Jao revealed that over 500,000 international students come to U.S. colleges each year.
“Most of them represent the promise of that country’s future. The State Department has estimated that 25% of all of the world’s future leaders are studying in the United States right now,” the field director added. “It’s in the mutuality of relationship that you begin to share life together. You begin to share stories together. You have opportunities to share the Gospel together. And all it takes is a simple invitation: ‘Would you come and have a meal with me? Would you have coffee at my home?'”
The family of Lu back in China shared in a statement with Boston University that the young student’s dream was to come to America to study, and that she had “fallen in love with Boston and its people.”

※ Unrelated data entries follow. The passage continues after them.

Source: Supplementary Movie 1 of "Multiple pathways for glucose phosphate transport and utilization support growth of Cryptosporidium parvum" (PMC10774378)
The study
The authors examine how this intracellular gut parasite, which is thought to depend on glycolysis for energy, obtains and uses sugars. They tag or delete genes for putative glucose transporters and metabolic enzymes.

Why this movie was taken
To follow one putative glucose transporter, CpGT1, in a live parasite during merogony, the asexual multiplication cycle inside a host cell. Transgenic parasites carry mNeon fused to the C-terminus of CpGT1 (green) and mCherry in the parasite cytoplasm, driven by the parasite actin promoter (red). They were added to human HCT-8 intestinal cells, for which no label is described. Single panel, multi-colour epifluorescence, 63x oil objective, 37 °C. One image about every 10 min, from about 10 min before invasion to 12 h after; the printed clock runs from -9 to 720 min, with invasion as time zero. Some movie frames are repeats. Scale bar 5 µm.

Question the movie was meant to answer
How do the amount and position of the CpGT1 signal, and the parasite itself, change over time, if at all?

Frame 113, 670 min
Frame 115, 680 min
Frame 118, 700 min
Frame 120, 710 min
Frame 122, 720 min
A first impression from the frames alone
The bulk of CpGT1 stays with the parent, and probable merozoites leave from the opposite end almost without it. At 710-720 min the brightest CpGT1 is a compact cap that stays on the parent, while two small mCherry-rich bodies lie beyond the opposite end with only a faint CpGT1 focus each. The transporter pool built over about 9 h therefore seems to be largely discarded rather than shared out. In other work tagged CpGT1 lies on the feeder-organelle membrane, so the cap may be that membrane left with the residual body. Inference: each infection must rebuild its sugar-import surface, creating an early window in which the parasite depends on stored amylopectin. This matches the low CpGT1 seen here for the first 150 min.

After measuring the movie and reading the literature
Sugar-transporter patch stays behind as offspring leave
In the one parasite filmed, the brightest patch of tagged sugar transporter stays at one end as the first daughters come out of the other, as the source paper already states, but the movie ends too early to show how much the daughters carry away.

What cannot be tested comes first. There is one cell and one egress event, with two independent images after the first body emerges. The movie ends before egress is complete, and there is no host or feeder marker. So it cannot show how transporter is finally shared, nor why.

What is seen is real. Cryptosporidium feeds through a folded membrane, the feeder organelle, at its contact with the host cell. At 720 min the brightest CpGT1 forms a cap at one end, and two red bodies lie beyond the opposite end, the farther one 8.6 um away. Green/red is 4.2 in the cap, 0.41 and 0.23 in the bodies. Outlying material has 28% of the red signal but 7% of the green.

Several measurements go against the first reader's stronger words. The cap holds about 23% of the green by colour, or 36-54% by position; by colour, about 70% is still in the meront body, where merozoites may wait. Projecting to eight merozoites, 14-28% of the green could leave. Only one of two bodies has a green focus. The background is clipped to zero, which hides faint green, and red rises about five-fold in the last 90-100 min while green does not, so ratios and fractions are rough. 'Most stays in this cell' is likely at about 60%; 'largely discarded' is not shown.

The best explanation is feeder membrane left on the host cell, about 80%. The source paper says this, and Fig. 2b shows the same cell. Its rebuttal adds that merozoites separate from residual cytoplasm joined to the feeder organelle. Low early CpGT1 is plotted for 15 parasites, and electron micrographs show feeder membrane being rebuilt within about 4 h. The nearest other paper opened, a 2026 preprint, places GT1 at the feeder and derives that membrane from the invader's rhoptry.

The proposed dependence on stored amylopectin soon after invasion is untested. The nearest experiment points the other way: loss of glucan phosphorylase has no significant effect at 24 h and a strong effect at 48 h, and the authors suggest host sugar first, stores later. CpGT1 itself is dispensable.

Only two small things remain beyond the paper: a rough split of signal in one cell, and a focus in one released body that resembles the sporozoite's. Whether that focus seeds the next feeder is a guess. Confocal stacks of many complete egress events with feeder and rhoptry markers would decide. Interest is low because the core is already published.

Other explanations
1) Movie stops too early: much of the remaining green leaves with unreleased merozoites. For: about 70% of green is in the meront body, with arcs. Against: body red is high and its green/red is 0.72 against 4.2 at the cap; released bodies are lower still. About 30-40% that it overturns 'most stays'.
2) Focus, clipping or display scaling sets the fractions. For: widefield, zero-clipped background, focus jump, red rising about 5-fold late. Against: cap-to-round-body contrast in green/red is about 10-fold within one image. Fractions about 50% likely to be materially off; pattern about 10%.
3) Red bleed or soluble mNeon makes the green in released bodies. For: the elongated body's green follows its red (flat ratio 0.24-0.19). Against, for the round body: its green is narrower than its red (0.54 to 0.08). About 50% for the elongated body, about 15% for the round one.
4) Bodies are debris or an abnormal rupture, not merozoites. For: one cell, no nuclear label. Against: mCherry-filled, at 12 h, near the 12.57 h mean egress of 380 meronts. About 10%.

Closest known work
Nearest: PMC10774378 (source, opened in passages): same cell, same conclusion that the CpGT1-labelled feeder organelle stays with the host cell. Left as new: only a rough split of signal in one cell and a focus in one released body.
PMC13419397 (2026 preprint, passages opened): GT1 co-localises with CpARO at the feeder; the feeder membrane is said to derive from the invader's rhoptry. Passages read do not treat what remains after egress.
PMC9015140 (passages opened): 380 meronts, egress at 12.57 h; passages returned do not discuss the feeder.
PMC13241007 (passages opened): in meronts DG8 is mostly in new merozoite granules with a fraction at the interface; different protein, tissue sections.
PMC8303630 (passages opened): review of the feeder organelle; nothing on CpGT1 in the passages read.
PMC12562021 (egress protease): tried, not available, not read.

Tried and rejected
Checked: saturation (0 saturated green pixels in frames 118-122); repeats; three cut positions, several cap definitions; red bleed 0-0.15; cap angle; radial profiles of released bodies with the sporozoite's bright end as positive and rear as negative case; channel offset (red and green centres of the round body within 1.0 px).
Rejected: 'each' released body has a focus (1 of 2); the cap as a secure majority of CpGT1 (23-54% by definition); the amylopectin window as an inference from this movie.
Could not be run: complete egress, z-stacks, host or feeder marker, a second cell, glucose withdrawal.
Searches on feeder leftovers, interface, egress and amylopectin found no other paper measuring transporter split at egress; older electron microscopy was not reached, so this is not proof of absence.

“We are grieving and at a loss for words to describe the pain and sadness we are experiencing following the sudden passing of our dear daughter, Lingzi. She was the joy of our lives. She was a bright and wonderful child. We were thrilled to watch her grow into an intelligent and beautiful young woman. She was a positive role model for many others,” the family added.

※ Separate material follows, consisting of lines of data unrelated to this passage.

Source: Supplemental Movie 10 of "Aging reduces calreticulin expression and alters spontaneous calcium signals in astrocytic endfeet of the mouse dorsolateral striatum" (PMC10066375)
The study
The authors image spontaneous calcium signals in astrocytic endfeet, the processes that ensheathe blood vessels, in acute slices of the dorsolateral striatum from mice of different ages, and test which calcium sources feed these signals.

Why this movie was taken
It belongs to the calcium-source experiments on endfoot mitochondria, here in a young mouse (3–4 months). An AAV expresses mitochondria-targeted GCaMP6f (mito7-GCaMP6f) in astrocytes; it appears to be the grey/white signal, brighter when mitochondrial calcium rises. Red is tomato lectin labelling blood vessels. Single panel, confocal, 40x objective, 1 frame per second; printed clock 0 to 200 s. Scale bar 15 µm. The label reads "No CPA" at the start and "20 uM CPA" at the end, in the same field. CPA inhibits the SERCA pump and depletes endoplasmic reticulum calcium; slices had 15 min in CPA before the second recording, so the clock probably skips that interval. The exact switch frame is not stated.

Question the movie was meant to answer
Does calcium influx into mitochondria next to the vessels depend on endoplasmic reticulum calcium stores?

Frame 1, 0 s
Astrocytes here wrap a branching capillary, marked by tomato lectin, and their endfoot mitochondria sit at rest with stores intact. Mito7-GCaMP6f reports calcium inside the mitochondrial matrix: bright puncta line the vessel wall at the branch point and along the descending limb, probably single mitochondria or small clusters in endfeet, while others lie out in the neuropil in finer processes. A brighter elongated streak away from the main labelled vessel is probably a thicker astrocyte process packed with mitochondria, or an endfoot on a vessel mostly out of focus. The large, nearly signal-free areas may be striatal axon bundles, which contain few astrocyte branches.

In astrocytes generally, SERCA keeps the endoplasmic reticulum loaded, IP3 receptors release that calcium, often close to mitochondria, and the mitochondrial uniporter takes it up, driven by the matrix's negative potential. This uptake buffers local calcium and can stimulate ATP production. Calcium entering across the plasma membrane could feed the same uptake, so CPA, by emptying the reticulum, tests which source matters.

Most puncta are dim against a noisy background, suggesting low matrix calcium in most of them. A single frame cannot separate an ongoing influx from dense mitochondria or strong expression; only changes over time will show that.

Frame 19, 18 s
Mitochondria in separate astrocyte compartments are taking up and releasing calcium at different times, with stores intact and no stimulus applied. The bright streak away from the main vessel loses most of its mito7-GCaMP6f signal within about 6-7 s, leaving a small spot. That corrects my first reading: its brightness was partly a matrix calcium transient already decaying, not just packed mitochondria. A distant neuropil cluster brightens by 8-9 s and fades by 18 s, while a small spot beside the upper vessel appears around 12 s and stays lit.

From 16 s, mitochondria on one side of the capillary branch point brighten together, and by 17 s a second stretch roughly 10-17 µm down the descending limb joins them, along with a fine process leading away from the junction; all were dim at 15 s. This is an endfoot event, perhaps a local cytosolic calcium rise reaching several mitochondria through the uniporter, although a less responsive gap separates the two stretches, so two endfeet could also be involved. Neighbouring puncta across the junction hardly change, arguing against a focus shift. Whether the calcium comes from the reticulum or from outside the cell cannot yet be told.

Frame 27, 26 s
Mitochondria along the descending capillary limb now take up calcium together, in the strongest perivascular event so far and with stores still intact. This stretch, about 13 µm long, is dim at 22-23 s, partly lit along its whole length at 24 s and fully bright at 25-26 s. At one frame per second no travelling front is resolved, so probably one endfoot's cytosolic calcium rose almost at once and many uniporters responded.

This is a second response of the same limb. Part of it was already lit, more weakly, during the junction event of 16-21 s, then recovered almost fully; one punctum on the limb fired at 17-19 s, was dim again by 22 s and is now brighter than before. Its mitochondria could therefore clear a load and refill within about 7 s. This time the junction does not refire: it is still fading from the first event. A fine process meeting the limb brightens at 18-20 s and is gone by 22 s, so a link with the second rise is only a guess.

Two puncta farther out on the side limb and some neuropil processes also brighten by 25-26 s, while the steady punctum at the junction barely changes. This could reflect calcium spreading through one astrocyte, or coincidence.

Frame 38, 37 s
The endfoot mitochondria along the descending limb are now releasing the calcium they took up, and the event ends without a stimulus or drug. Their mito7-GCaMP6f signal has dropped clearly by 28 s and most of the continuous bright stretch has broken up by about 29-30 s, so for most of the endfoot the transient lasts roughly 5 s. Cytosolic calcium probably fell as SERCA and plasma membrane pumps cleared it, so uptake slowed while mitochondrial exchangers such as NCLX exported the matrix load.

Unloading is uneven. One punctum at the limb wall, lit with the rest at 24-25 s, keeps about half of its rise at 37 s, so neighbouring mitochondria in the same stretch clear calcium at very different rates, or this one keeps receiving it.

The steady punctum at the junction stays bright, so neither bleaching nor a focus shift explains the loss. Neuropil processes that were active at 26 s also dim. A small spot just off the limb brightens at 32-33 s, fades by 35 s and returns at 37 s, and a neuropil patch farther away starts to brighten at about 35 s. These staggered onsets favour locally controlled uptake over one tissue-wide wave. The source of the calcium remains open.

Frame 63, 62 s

Boston police and the rest of America are waiting to find out what pushed 19-year-old suspect Dzhokhar Tsarnaev and his older brother, 26-year-old Tamerlan Tsarnaev to commit the crime. While Tamerlan was killed in a shootout with police Thursday night, Dzhokhar is in custody. The teen is currently recovering in the hospital from a self-inflicted gunshot to the throat, and may face charges of federal terrorism and state murder.
KAZAKHSTAN: In what may be the first such instance in Kazakhstan, a court has ordered religious literature to be destroyed. Forum 18 reports a total of 121 books confiscated from a Baptist, Vyacheslav Cherkasov, were ordered destroyed in the northern Akmola Region, according to the verdict seen by Forum 18 News Service. The books comprise Bibles, Children’s Bibles, and other books and leaflets on the Christian faith, mainly in the Kazakh language. Cherkasov was also fined one month’s average wage. If he loses his appeal, court executors will carry out the destruction. A Justice Ministry official in the capital Astana told Forum 18 that “most likely the books would be burnt”. A state Agency of Religious Affairs (ARA) official told Forum 18 that “I’m not interested in whether court executors are bothered by having to destroy religious literature”. Local Council of Churches Baptists told Forum 18 that “we were shocked – this is sacrilege and illegality”. Human rights defender Yevgeni Zhovtis of the Kazakhstan International Bureau for Human Rights and the Rule of Law sounded distressed, telling Forum 18 that “this is terrible, terrible”. Religious literature is frequently confiscated, and the state appears committed to using censorship and other freedom of religion or belief violations as a means to control society.
Forum 18 can recall no other court decision in Kazakhstan ordering religious literature to be destroyed. In April 2012 a court initially ordered two religious books, including a Bible to be destroyed as part of an administrative case, according to the decision seen by Forum 18. However, exactly two weeks later the same judge reversed their decision when the individual from whom they had been confiscated complained. The individual was acquitted of any wrongdoing and the destruction decision was later annulled. Similarly, no officials, members of religious communities, or human rights defenders contacted by Forum 18 could recall such court-ordered destructions either. “We know that religious literature has frequently been confiscated since the new Religion Law came into force in 2011,” Zhovtis told Forum 18. “But I’ve never heard that religious literature is being destroyed, unless it is extremist.”